= What you are asked to do =
Print the records below word for word, beginning with the first line and ending once the line containing "Question the movie was meant to answer" is printed.

Stored items:
_ _ _
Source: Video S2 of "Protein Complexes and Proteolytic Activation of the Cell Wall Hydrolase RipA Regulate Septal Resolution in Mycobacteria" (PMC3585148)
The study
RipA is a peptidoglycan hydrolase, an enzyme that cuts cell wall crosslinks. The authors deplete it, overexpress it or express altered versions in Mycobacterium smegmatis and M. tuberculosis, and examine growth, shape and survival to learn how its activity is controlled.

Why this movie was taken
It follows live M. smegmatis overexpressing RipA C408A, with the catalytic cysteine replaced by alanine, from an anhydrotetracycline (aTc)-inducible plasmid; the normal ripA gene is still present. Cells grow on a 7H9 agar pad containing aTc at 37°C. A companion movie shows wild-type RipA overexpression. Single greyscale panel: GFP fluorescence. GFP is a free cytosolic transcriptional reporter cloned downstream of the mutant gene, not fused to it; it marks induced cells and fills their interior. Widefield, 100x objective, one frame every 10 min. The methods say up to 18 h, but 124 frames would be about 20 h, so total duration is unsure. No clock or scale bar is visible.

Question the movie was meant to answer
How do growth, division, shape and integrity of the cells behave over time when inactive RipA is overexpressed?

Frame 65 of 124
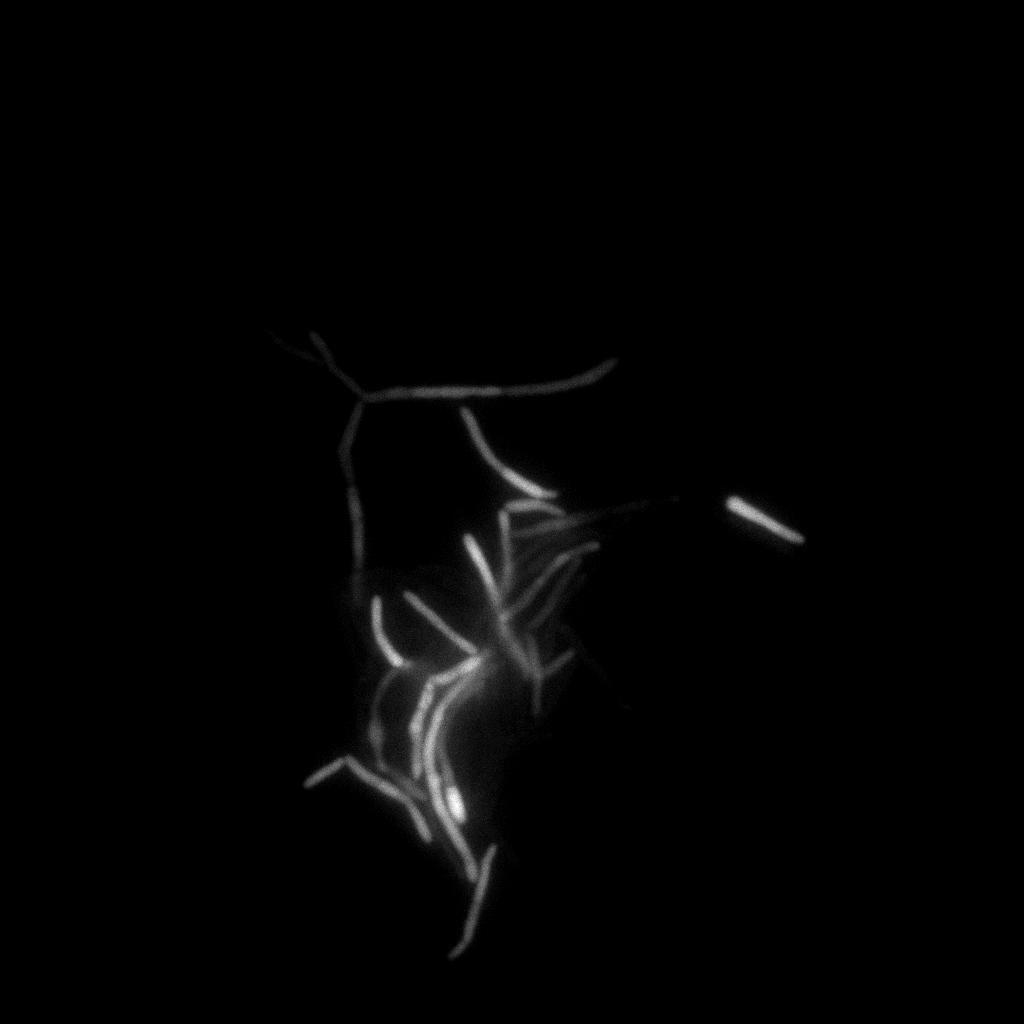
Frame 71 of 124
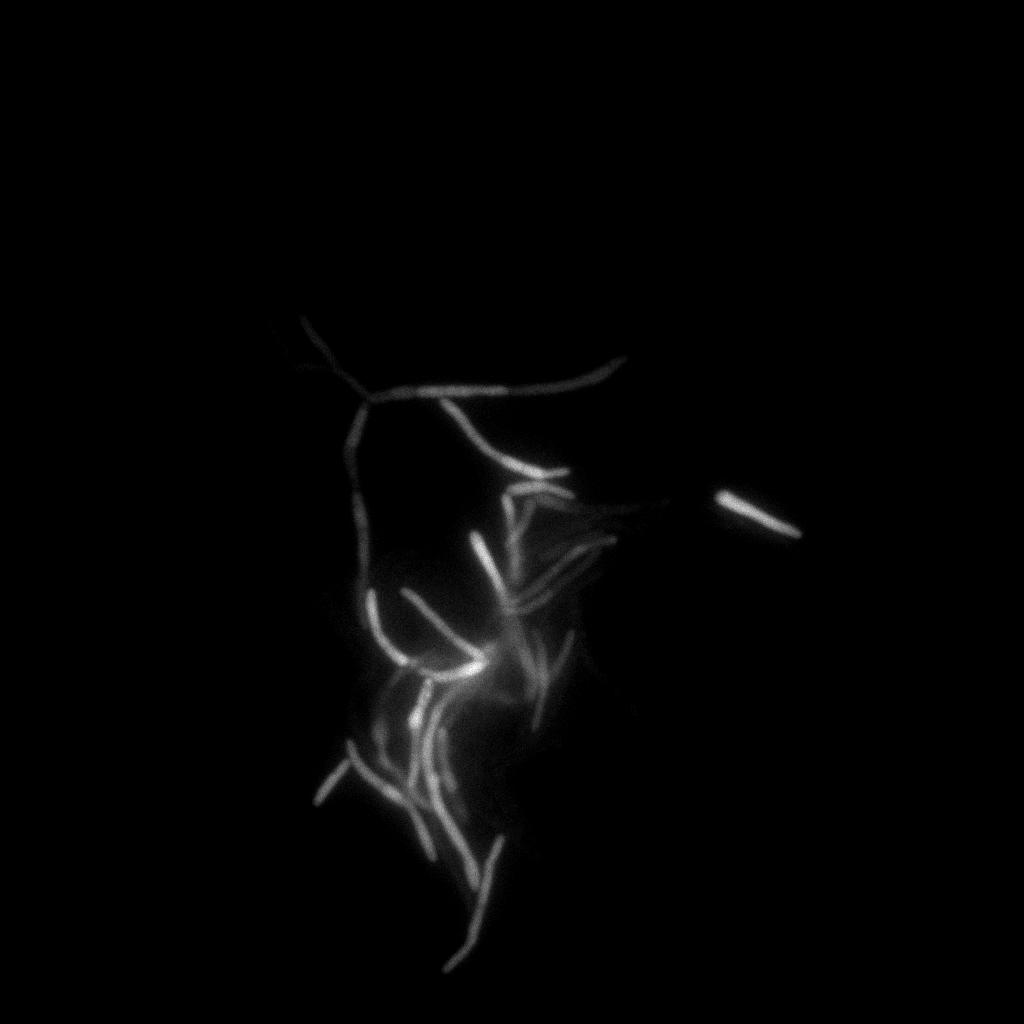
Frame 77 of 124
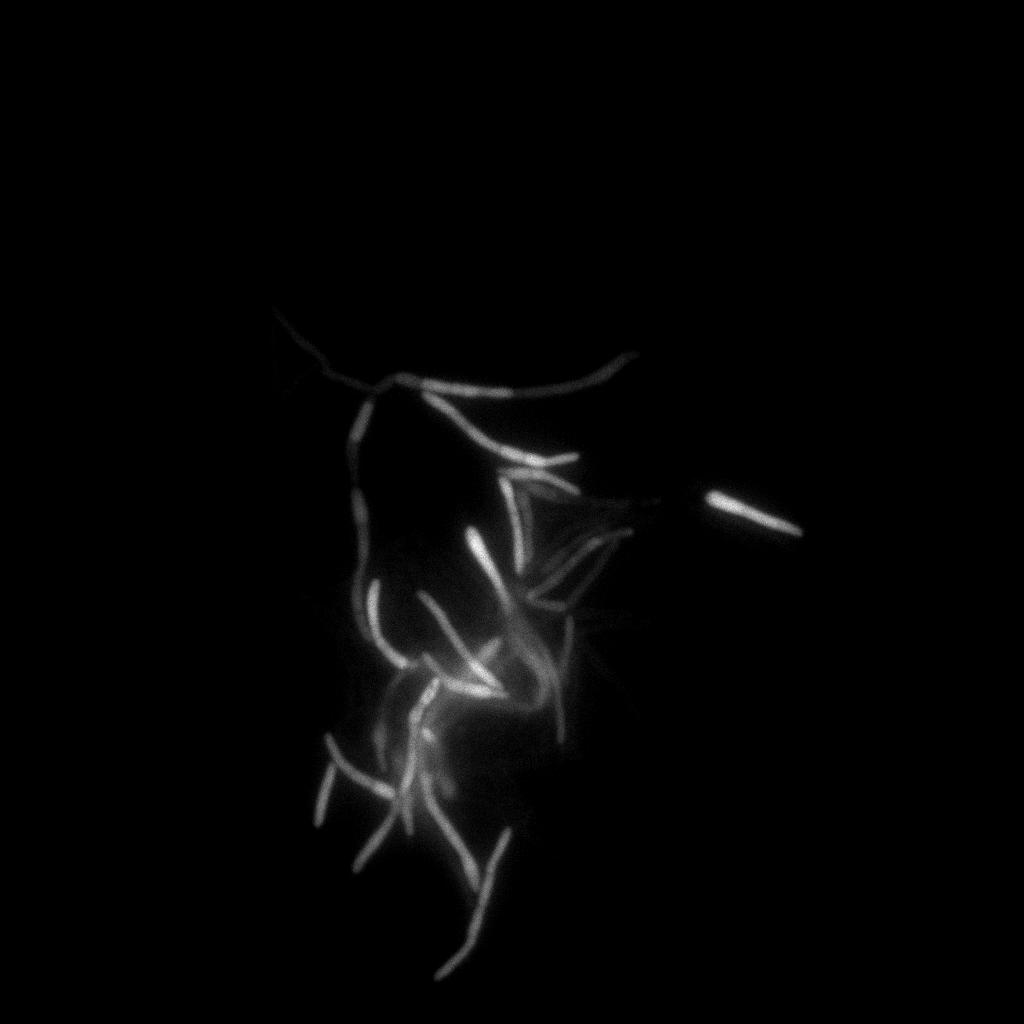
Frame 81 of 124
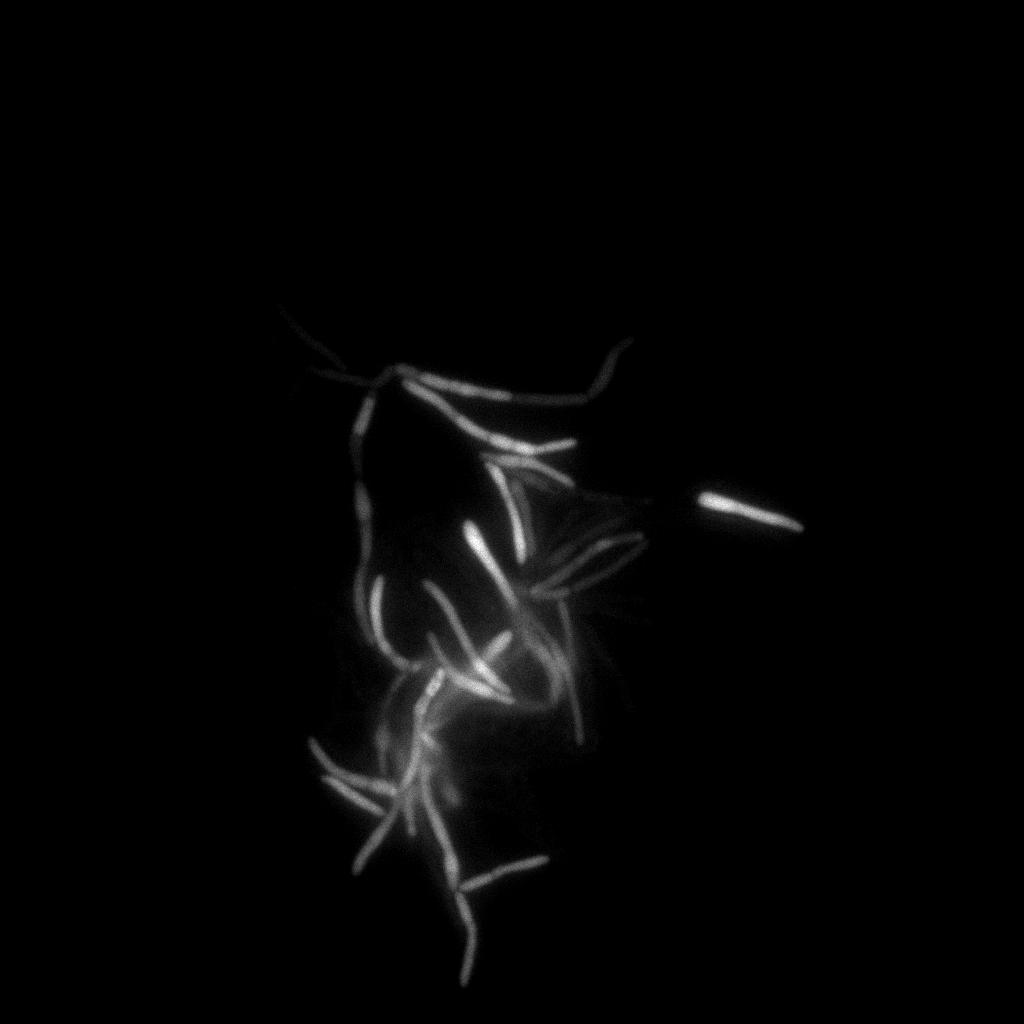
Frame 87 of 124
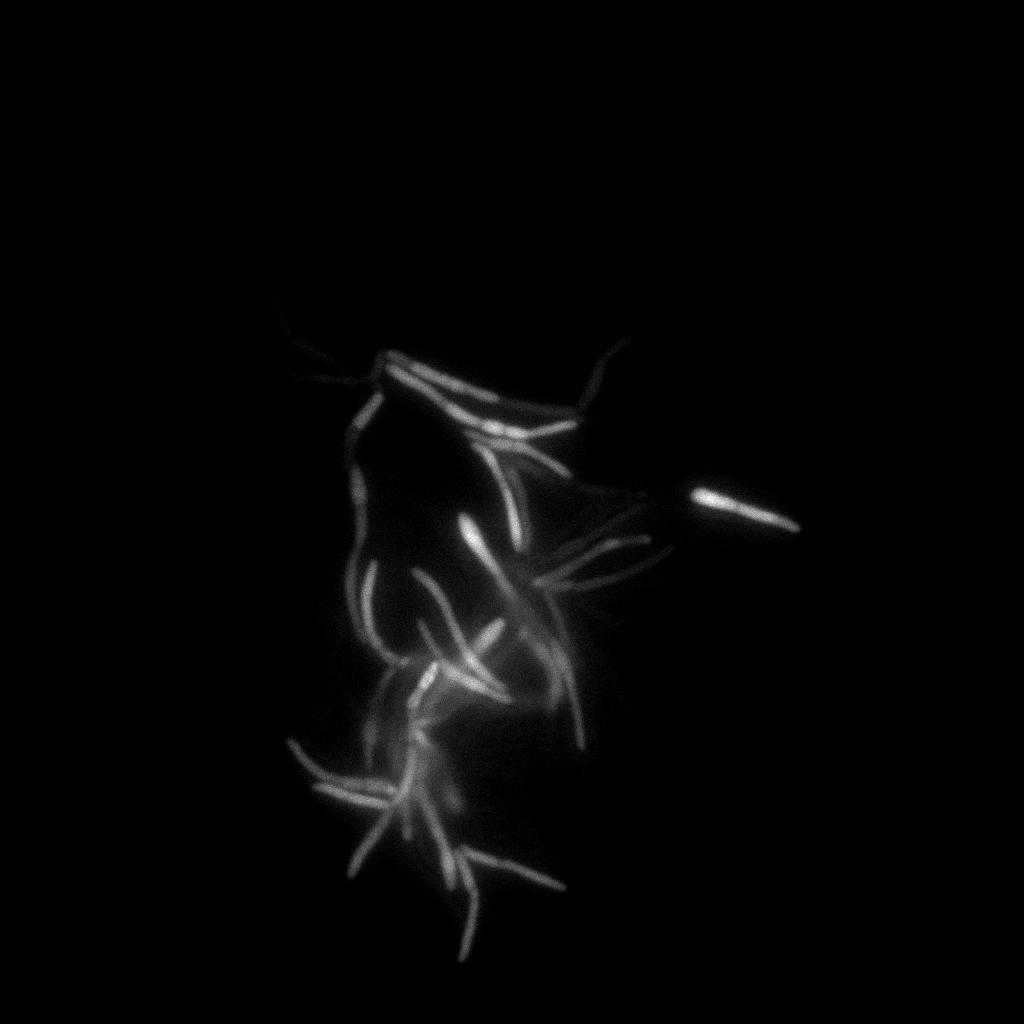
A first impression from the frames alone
The survivor's bulb forms at the end exposed by loss of its neighbour. Seen: the bright remnant is nearly a plain rod at frames 65-67. Its inner end, the one beside the lost compartment, then broadens and becomes its brightest part through frames 81-102, while the outer end stays slender. Established: a septum between two pressurised compartments carries roughly balanced pressure, whereas a pole must bear turgor alone. Inference: a septal wall exposed early or poorly remodelled could bulge outward. Extra inactive RipA could worsen this by interfering with remodelling. Misdirected new-pole growth or a tilted end are alternatives. This would give one bulge a specific origin, which the notes do not propose.

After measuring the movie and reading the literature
The bulge began before the neighbour burst
One bacterium that lost its chain neighbour swelled at the end facing the gap, but that end was already widening about four hours before the loss and did not widen faster just afterwards, so the loss did not start the bulge, though a later effect cannot be ruled out.

What cannot be shown comes first. The movie shows cytosolic GFP in one surviving cell; it has no wall label, z-stack, ablation or GFP-only control, so no cause of the bulge can be tested. What can be tested is order in time.

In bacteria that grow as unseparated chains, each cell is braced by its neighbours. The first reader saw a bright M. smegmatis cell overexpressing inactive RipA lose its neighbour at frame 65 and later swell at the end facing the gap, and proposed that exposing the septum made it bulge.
_ _ _
= Your solution =
Source: Video S2 of "Protein Complexes and Proteolytic Activation of the Cell Wall Hydrolase RipA Regulate Septal Resolution in Mycobacteria" (PMC3585148)
The study
RipA is a peptidoglycan hydrolase, an enzyme that cuts cell wall crosslinks. The authors deplete it, overexpress it or express altered versions in Mycobacterium smegmatis and M. tuberculosis, and examine growth, shape and survival to learn how its activity is controlled.

Why this movie was taken
It follows live M. smegmatis overexpressing RipA C408A, with the catalytic cysteine replaced by alanine, from an anhydrotetracycline (aTc)-inducible plasmid; the normal ripA gene is still present. Cells grow on a 7H9 agar pad containing aTc at 37°C. A companion movie shows wild-type RipA overexpression. Single greyscale panel: GFP fluorescence. GFP is a free cytosolic transcriptional reporter cloned downstream of the mutant gene, not fused to it; it marks induced cells and fills their interior. Widefield, 100x objective, one frame every 10 min. The methods say up to 18 h, but 124 frames would be about 20 h, so total duration is unsure. No clock or scale bar is visible.

Question the movie was meant to answer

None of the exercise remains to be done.